— Die ökologische Bestattung vermindert die Umweltbelastung auf einige unserer wichtigsten Ressourcen; Wasser; Luft und Erde, sagt Susanne Wiigh-Mäsak, Biologin und Verantwortliche für Promessa Organic AB.
— Gleichzeitig gibt sie vermehrte Einsichten über den biologischen Kreislauf und ein großes Verständnis und Respekt für das Leben auf der Erde.
— Der Ausgangspunkt für die ökologische Bestattungsform besteht darin, daß der Körper als ein organisches, geruchfreies und hygienisches Pulver aufbewahrt wird. Durch diese Methode, vor allem den eventuellen Quecksilber abzutrennen, sinkt die Umweltbelastung erheblich im Vergleich mit den heutigen Bestattungsformen.
— Die Verwendung von Kryotechnik in diesem Prozess vermindert den Einfluss der Luft, die wir einatmen, weil keine Rauchgase und kein Quecksilber frei gelassen wird. Besonders der Auslaß von Quecksilber ist ein ernsthaftes Problem, das man nicht zufriedenstellend lösen kann, trotz umfassender technischer Entwicklung. Auch der Treibhauseffekt, der im gleichen Maße mit der Verwendung von fossilen Brennstoffen zunimmt, wird durch Verwendung von flüssigem Stickstoff vermindert. Der umfassende Verbrauch von Formalin, die sogenannte Balsamierung, wird ganz bei einer ökologischen Bestattung weggelassen.

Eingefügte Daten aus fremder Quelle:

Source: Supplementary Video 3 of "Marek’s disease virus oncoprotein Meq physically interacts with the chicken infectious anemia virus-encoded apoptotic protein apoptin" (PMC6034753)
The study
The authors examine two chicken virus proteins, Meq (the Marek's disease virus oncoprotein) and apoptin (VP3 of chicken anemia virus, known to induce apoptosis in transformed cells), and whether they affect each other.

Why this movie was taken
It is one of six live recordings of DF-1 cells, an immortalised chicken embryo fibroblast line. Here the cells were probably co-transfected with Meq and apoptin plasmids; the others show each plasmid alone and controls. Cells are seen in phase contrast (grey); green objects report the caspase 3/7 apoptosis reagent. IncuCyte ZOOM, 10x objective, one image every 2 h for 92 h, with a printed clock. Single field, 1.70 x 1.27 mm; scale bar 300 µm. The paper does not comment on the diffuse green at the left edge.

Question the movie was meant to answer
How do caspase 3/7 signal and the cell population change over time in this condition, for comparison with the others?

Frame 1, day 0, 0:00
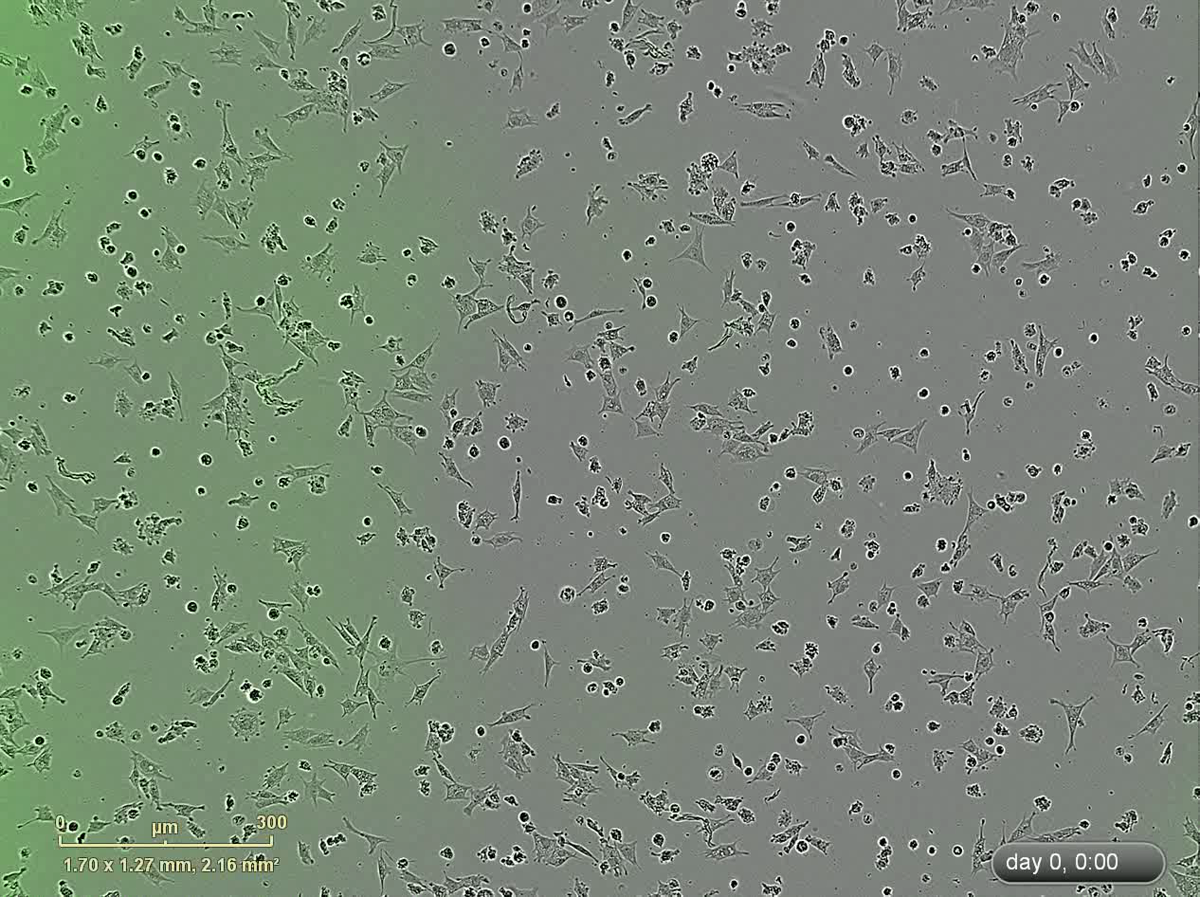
DF-1 cells are immortalised chicken fibroblasts that normally spread on the substrate, crawl and divide until they form a sheet. Here they have probably been given plasmids for two viral proteins. Apoptin is known from other work to trigger mitochondrial, caspase-3-dependent apoptosis in transformed cells [PMC7330108], whereas Meq is a bZIP transcription factor that binds p53 and blocks p53-driven apoptosis in chicken fibroblasts [PMC2999606]. The experiment asks whether death or growth wins when both are present. Reagents of this type usually carry a DNA dye masked by a DEVD peptide; active caspase-3 or -7 cuts the peptide, and the dye then lights the nucleus, so each discrete bright object should mark a cell executing apoptosis.

At time zero the population is sparse and stressed. Many cells are anchored as spindles or stars with thin processes, but about 60% of the substrate is open, against roughly 45% in the wells that probably received no plasmid or no transfection. Many others are round and refractile, or shrunken into knobbly clusters. Damage from transfection would explain the difference, though uneven seeding could too.

I see no convincing nucleus-sized caspase signal, but none of the companion wells shows one convincingly at this time either, so the reporter may not yet be able to answer. The diffuse glow along one side covers cells and bare substrate alike, so it is probably background.

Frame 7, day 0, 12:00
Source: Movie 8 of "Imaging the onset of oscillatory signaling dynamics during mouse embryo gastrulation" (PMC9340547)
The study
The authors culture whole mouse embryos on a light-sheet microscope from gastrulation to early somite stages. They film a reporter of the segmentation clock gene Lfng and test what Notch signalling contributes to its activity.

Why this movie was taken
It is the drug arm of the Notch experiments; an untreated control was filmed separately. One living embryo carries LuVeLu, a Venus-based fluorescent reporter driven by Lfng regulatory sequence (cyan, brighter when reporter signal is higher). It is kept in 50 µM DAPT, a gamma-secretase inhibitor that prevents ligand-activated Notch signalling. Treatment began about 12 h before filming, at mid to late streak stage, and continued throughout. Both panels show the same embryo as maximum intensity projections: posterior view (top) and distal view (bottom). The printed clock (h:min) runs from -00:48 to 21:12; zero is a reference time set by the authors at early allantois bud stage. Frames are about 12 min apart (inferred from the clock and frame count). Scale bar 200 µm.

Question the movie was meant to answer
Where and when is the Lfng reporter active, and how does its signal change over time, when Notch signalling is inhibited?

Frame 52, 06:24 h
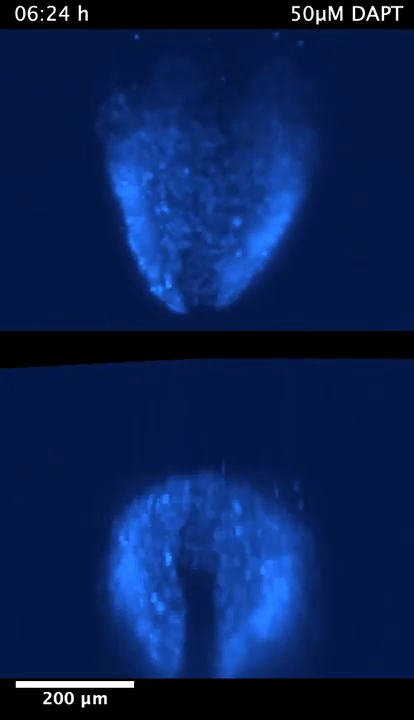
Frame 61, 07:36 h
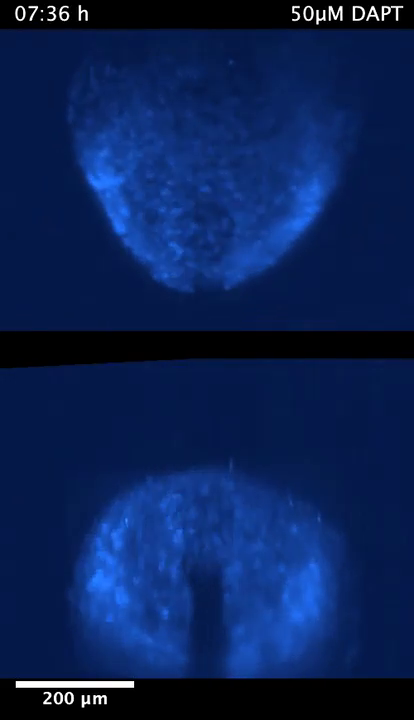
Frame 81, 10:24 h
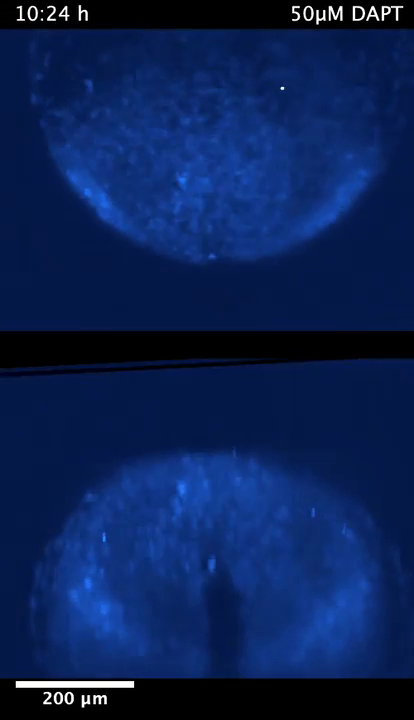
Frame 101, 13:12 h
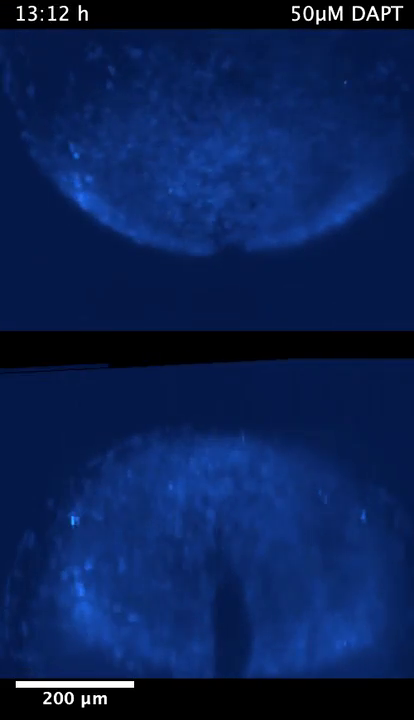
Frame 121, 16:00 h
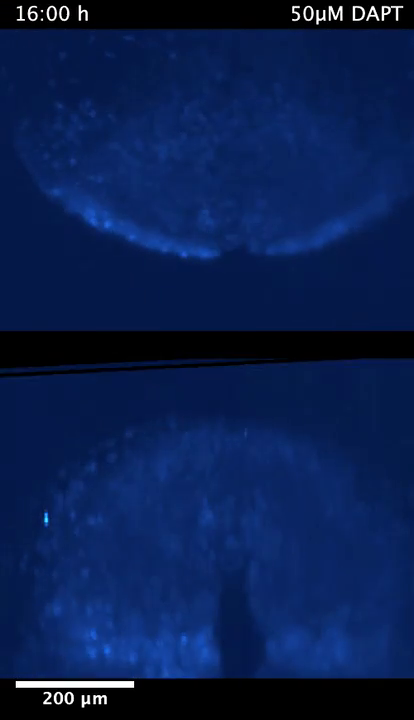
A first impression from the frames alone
One anterior Lfng domain lasts about 15 h without visible replacement by successive stripes. Seen: the band on each flank at 06:24 can be followed as a continuous labelled domain that curves anteriorly, reaches the midline channel by 16:00 and becomes a compact block by 18:48-21:12. During the same time the streak completes several cycles, yet no wave is seen crossing the darker paraxial tissue into the band. Established: in segmenting mesoderm each cycle normally delivers a new anterior stripe. Inference: the anterior domain may be governed by a maturation state rather than by arriving waves, or the first segment boundaries may be delayed or missing under DAPT, so the stripe is held. The embryo may also simply be too young for most of the movie.

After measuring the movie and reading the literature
Anterior clock-reporter front persists; waves approach it
In one mouse embryo given a Notch-blocking drug, a reporter-bright zone at the front of the unsegmented mesoderm lasts to the end of filming while clock waves travel up to its edge; untreated embryos also keep such a front, and whether the drug stops stripes from splitting off is suggested but not proven.

The front of the unsegmented mesoderm is where clock waves slow, stop and leave segments behind. The first reader saw one bright domain there in a DAPT-treated embryo, lasting about 15 h, with no waves entering and no succession of stripes.

The continuity is real in the one drug movie, on both sides. Without repeated frames, the domain is an unbroken ridge that slides anteriorly and ends as one band 56-80 um wide.

That no wave crosses is not right. Three of three posterior pulses reach 70 degrees on both flanks, up to 0.6 h later, and a tilted front reaches the band near 15 h. Only one of the three is matched by a peak in both bands. At the band, correlation with the posterior is not significant, and the untreated embryo fails the same test. So waves reach the approach to the band; entry is less certain.

Persistence is not special to the drug: three of three untreated movies hold a bright anterior front. This largely meets the reader's own refutation condition.

Whether stripes fail to split off is not settled. My first working detector found none in 16 DAPT profiles, but also none in 16 profiles of the like-mounted control, where stripes are visible by eye, against 11 of 16 in the distally mounted Movie 11. A second detector, made after that failure, gave 6 of 75 strips in DAPT, 24 of 80 in late Movie 7 and 72 of 80 in Movie 11; younger or probably younger untreated embryos gave 2 of 40 and 5 of 50. This fits missing stripes, but equally a slower embryo. Drug and control runs also differed in mineral oil, and imaging alters the axis. No boundary marker was filmed.

The left domain brightens from 107 to 166 units while tissue behind dims; the right only holds steady. Upkeep of the front without Notch cleavage is possible, as is tissue compaction or viewing angle.

The paper reports the waves under DAPT and says signal "dropped to background levels"; its text and kymographs do not point out the lasting paired front. Earlier work found 0-2 somites and loss of Lfng mRNA under such drugs, and cites a faint single rostral Lfng stripe in a few RBPJ mutants. What is left as new is one live record from gastrulation. Deciding the cause needs more DAPT embryos with a nuclear marker, vehicle controls mounted distally, and Mesp2 and Uncx4.1 staining.

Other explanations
1. Front held by a maturation state rather than by waves: about 15%. For: band-to-rear contrast rises from 1.4 to about 4 left and 1.6 to 2.5-3.2 right; left band brightens; a stable cranial Lfng stripe with its own enhancer block is known. Against: brightening is on 1 of 2 sides, rear dimming alone raises contrast, tissue compaction or turning could brighten a projection, and waves reach 70 degrees.
2. Embryo too young or slowed, by drug or light: about 10%. For: Movie 5 has one band to its end and 5 of 50 strips positive, like DAPT at 6 of 75; Movie 7 at 12-15 h has 2 of 40. Against: Movie 7 at 16-19.4 h on the same pulse-aligned clock shows stripes by eye and 24 of 80. Staging is by pulse only.
3. Stripes present but unresolved: about 5% as the sole cause of the single band, but a serious limit on the stripe claim, because posterior mounting hid visible stripes from the first detector in Movie 7.
4. Bleaching, display scaling or repeated frames creating the band: rejected; fading may add to overall dimming.
Partial loss of drug effect over about 33 h cannot be tested.

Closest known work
Nearest: PMC9340547 (source, opened). Same embryo, waves under DAPT reported; the lasting anterior front is not described.
PMC2739441 (Ferjentsik 2009, opened): DAPT or LY411575 in E8.0-8.5 embryos gives 0-2 somites (n = 65) and no Lfng mRNA; cites Barrantes and colleagues for a single faint rostral Lfng stripe in a few cases among RBPJ-null embryos. Same: faint anterior stripe with Notch impaired. Different: fixed, later stage, mRNA. It also reports complete loss of Lfng, which goes against a sustained front. The Barrantes paper was not found and not read.
PMC2776510 (opened passages): cranial Lfng stripe driven by block B; also says the first 7-9 somites form in Notch1/Notch2 and RBPJ mutants, against assuming early segmentation must fail.
Left as new: a live record, in one embryo, of the front lasting to 21 h from gastrulation.

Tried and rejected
Stripe detector with rotation: failed injection. Sheared-profile detector: passed injection in DAPT but found 0 of 16 in the like-mounted control with visible stripes, so its DAPT zero is not taken as proof. Gradient-based detector: separates Movie 7 late (24 of 80) from DAPT (6 of 75), but was designed after that failure. Early Movie 11 count noisy. Band-to-posterior correlation: not significant in DAPT or control. Persistence as a drug effect: rejected, 3 of 3 untreated movies hold a front.

— Die Bestattung geschieht in der oberen humusbildenden Erde. Dort befindet sich der wichtige Sauerstoff und die fleißigen Zersetzer, die Mikroorganismen, die die Grundlage unserer Existenz sind und gleichzeitig eine Voraussetzung dafür, daß ein Zersetzungsprozess zustande kommen kann.

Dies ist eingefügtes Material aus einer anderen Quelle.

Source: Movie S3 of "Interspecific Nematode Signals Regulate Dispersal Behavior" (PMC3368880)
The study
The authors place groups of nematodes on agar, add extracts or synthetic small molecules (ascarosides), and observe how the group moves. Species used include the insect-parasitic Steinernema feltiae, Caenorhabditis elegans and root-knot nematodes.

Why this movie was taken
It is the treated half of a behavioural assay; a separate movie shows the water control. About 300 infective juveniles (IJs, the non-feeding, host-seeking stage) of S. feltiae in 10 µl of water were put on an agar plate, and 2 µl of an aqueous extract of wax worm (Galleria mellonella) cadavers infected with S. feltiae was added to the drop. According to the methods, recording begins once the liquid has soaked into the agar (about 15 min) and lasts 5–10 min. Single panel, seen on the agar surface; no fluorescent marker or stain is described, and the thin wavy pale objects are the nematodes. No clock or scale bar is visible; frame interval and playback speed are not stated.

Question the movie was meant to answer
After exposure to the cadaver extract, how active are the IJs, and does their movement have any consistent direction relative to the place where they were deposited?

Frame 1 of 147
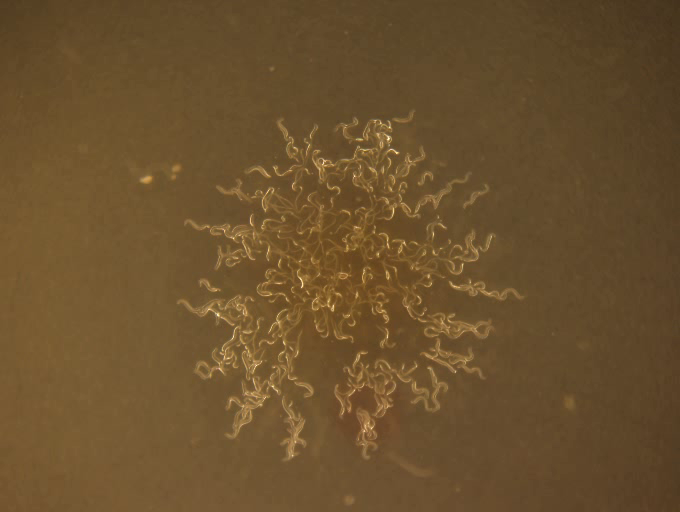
About 300 infective juveniles of S. feltiae lie on the agar where their drop soaked in. These non-feeding larvae live on stored reserves and must find a new insect, so when and where they crawl matters. Body-wall muscles, contracting alternately on the dorsal and ventral sides, send bends along the body, and the thin water film presses the worm to the agar so those bends give thrust. Paired amphid organs in the head carry the main chemosensory neurons; in C. elegans, such neurons detect ascarosides. A spent cadaver full of such secreted signals could tell juveniles that the local food is exhausted. The experiment asks whether cadaver extract makes them active and sends them away from the deposit.

Most juveniles are curved into waves or hooks, the posture of crawling worms, whereas inactive Steinernema juveniles often lie fairly straight; a single frame cannot prove motion. They remain crowded at the centre, but strings and clumps of worms radiate on nearly all sides, with leading individuals pointing outward onto empty agar. Dispersal has probably begun during the soaking period, although the spreading and drying drop could also have carried or gathered worms. Only later positions, compared with the water control, can separate these.

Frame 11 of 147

— Der Sarg und dessen Inhalt wird innerhalb von 6-12 Monaten zu Humus umwandelt und wird dadurch ein wertvoller Beitrag zu der lebenden Erde. Deshalb gibt es keine zusätzliche Überdüngung von den Meeren durch Flussläufe und Abflußwasser, gleichzeitig wird das lebenswichtige Trinkwasser geschont. Weil das Pulver keine Umweltschäden mit sich bringt, müsste eine Bestattung auf einem Platz Ihrer Wahl möglich sein, z.B. zu Hause im Anschluß zum Elternhaus oder einem anderen Platz mit gefühlsmässiger Anbindung an den Toten und deren Angehörige.